* **Task item**
Up to and including the line with "Why this movie was taken", return every line from the start of the entries below exactly.

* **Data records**
──────────

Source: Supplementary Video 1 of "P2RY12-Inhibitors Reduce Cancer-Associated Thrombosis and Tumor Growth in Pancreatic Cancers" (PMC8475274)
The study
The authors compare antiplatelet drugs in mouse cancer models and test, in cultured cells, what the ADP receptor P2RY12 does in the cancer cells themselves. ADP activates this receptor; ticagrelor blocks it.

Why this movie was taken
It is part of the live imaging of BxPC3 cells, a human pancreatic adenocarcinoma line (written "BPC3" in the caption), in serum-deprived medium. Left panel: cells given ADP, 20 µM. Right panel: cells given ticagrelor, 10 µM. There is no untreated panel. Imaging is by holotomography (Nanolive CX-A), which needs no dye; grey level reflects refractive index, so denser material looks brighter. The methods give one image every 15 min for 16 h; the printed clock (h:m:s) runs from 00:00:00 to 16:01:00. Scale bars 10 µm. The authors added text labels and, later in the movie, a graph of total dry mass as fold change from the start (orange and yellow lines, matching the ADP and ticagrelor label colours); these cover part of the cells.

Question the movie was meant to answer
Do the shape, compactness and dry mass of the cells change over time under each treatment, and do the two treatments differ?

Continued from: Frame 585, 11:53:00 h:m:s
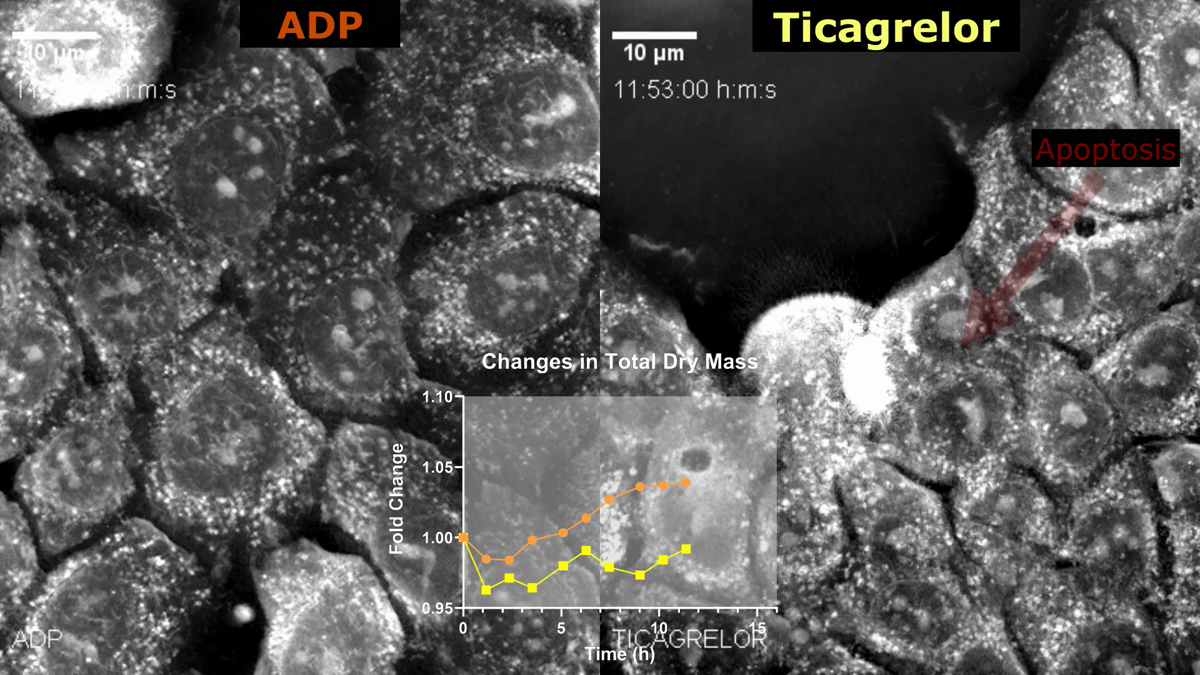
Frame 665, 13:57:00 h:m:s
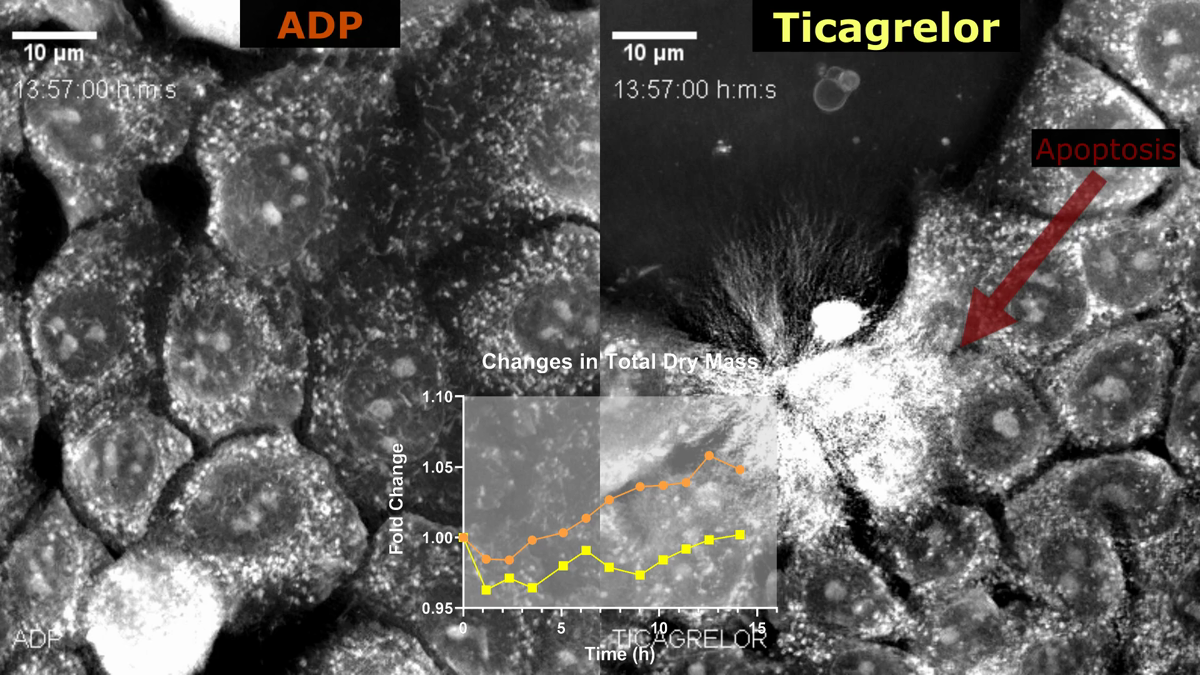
Beside the ticagrelor bare area, cell death is now the most likely reading. By 12:08 the border dome and very dense body have collapsed into one saturated mass with a rounded bulge. By 12:24 smaller dense bodies sit beside it, as when caspase-activated contraction drives blebbing and fragmentation. Saturation hides the chromatin, and I cannot say whether the border cell, whose paired nuclei do not reappear, the dense body or both died. One compact fragment, about 4-5 µm across, remains at the margin, and hollow vesicles appear in the bare area by 12:08, probably shed membrane. A fan of fine threads then grows: retraction fibres or fresh protrusions, possibly exaggerated by scattering. Dense material spreads over a neighbour, perhaps debris or that cell contracting, while cells behind keep nuclei and nucleoli.

Under ADP, central cells tighten and clefts widen around intact nuclei, and the threads across nuclei come and go without mitosis following. At the outer margin a granular cell, broad at 13:41, is a very dense ball by 13:57, probably entering mitosis.

ADP mass peaks near 1.06, then falls to 1.05; ticagrelor returns to 1.00. Local death has not become net mass loss.

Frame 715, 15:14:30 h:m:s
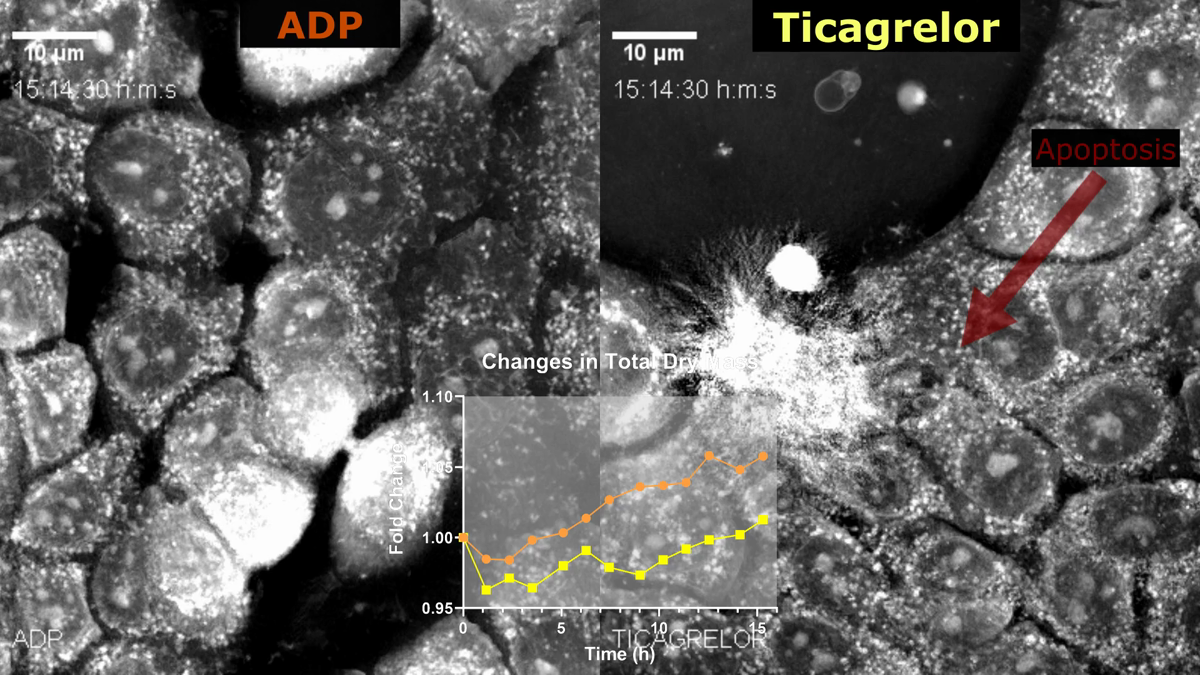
Two neighbouring ADP-treated cells divide in quick succession. The dense ball is still whole, about 15 µm across, at 14:12; by 14:28 it is two bodies, one flattening by 14:43 and the other more slowly. The broad cell beside it still shows a nucleus at 13:57, thickens by 14:12, is a saturated ball by 14:28 and becomes two bodies by 14:59. At 15:14 these remain joined by a thin strand, fitting a midbody bridge, while both begin to dim and spread. Saturation hides the chromosomes.

Under ticagrelor, the dense material recedes from neighbours from 14:12, leaving intact nuclei and nucleoli near the arrow, so it was probably debris or a temporary overlap and death stayed local. The compact fragment and threaded remnant persist while adjacent cells form a smooth margin.

Near 15.3 h, ADP mass recovers to about 1.06 and ticagrelor reaches 1.01. Since 9 h ticagrelor has gained at least as much, arguing against sustained growth arrest. Division redistributes mass without adding any.

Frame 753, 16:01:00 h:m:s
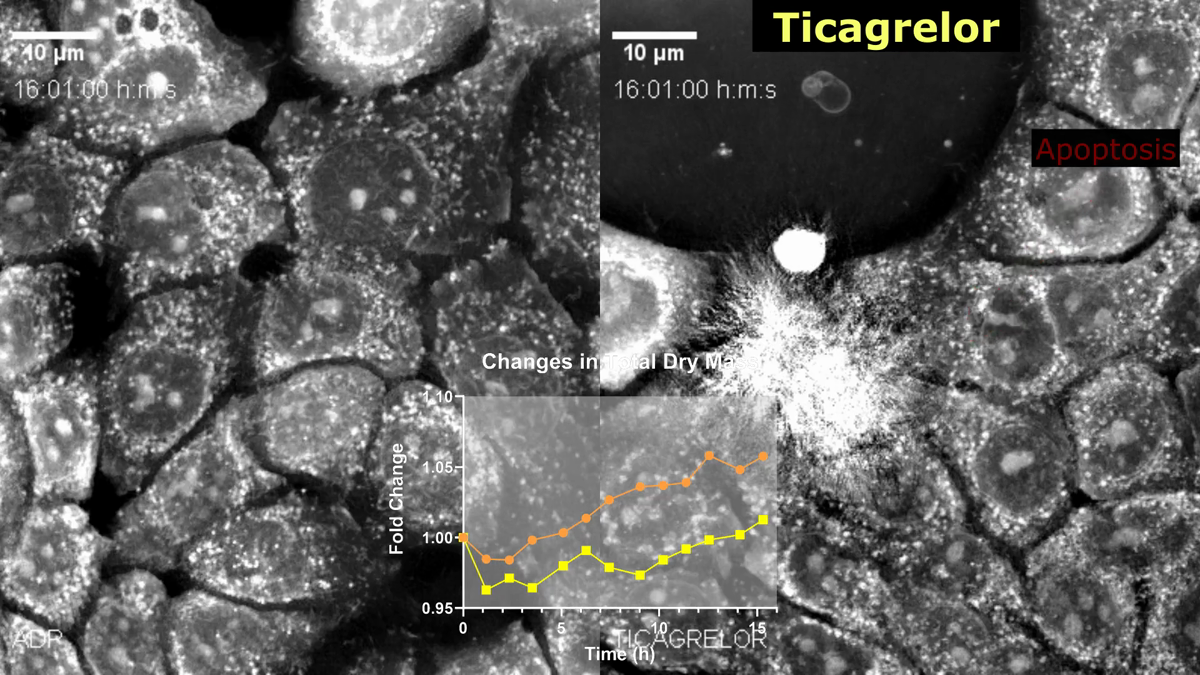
The recently divided ADP cells are re-entering interphase, as cortical tension falls and adhesions re-form. Their dense bodies dim and flatten within about 30 min, the thin strand is gone by 15:45, and thin cytoplasm partly fills the gap between them. The lower daughter spreads into a broad, granular cell with a faint nuclear outline by 16:01, while the upper one is still domed, its nucleoli not yet clear. The loss of brightness is thinning, not loss of mass.

Under ticagrelor, the compact fragment and its threaded remnant persist without being cleared, and neighbours keep intact nuclei and a smooth margin, so death has not visibly spread. One flanking cell rounds up around an intact nucleus.

The graph adds no point and ends near 1.06 with ADP and 1.01 with ticagrelor. The gap did not build steadily: it was about 0.02 at 1.2 h, 0.01 at 2.3 h, 0.06 at 9 h and 0.045 at the end. Both populations contract, respread and finish above their starting mass, ticagrelor only just; with one field each and no untreated control, the movie cannot attribute the difference to P2RY12.

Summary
BxPC3 cells balance actomyosin contraction, which rounds and thickens them, against adhesion and actin protrusion, which spread them thin. Both populations alternate between these states over 16 h, often within 15 min, usually with nuclei and nucleoli intact. Because rounding concentrates existing material, brightness alone does not report growth.

Division continues under both treatments. Under ADP, a probable metaphase plate appears at 2:19 and a cleft by 2:50, with two further likely divisions at 4:23–4:39, less certain ones near 6:12 and 7:14, and others at 9:18 and, twice, 14:28–15:14. Under ticagrelor two are likely, by 1:02 and at 3:37–4:23. A bare area at the field's edge widens into view from about 3:06 to some 1,000 µm² by 8 h and stays open, bordered by a probably tense, arc-shaped cell margin. A very dense body beside it (from 5:25) never visibly cleaves, and by 12:08–12:24 local collapse and fragmentation suggest cell death, where the authors mark apoptosis. Most neighbours stay intact to 16:01.

Dry mass dips in both fields in the first 1.2 h, then recovers, ending near 1.06 with ADP and 1.01 with ticagrelor.

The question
Partly. Shape and compactness change under both treatments, but mostly reversibly: dense and flat cells coexist in both fields at 4:39, 7:29 and 10:04. The fields already differed at 0:00, when ADP cells were broader and ticagrelor cells more compact. ADP cells also become more sharply outlined, so compaction does not cleanly separate treatments. The graph shows more mass with ADP throughout, by about 0.01 at 2.3 h, 0.06 at 9 h and 0.045 at the end, and ticagrelor cells ended near their starting mass. More divisions are seen under ADP, about eight against two, but several are uncertain and the numbers are small. The probable death is one local event. With one field each, cell traffic and no untreated panel, drug effects and P2RY12 dependence remain unproven.

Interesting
The very dense body lasts more than six hours without cleavage before the collapse. It stays about 9–11 µm across, while cells rounding for division measure about 12–17 µm, so a shrunken dying cell fits better than mitotic arrest. A cell engulfed by the border cell is another guess: in other cancer lines, dividing cells can be taken up and killed by neighbours, which may become multinucleate (PMC5505699), and the border cell may hold two nuclei. I am moderately sure that the body did not divide normally, but not which cell died. Histone-labelled chromatin, a membrane marker and a caspase-3 reporter would decide.

The bare area under ticagrelor stays open, although border cells repeatedly protrude. Epithelia often close such gaps with crawling or a contractile cable; here contraction may outpull adhesion. I am sure that it stays open, unsure why. Myosin and paxillin imaging, laser cutting of the arc, and matched gaps in untreated and ADP-treated sheets would test this.

Low-index vacuoles appear and vanish in ticagrelor cells (4:39, 7:29, 10:04), but ADP cells also show some, at the margin near 4:23–5:10 and at 16:01. They may be macropinosomes, although KRAS wild-type BxPC-3 cells take up much less albumin this way than KRAS-mutant cells (PMC5295440), or drug-induced swelling of endosomes. My confidence is low; fluorescent dextran uptake with EIPA and endosome markers would distinguish these.

──────────

* **Task result**
Source: Supplementary Video 1 of "P2RY12-Inhibitors Reduce Cancer-Associated Thrombosis and Tumor Growth in Pancreatic Cancers" (PMC8475274)
The study
The authors compare antiplatelet drugs in mouse cancer models and test, in cultured cells, what the ADP receptor P2RY12 does in the cancer cells themselves. ADP activates this receptor; ticagrelor blocks it.

Why this movie was taken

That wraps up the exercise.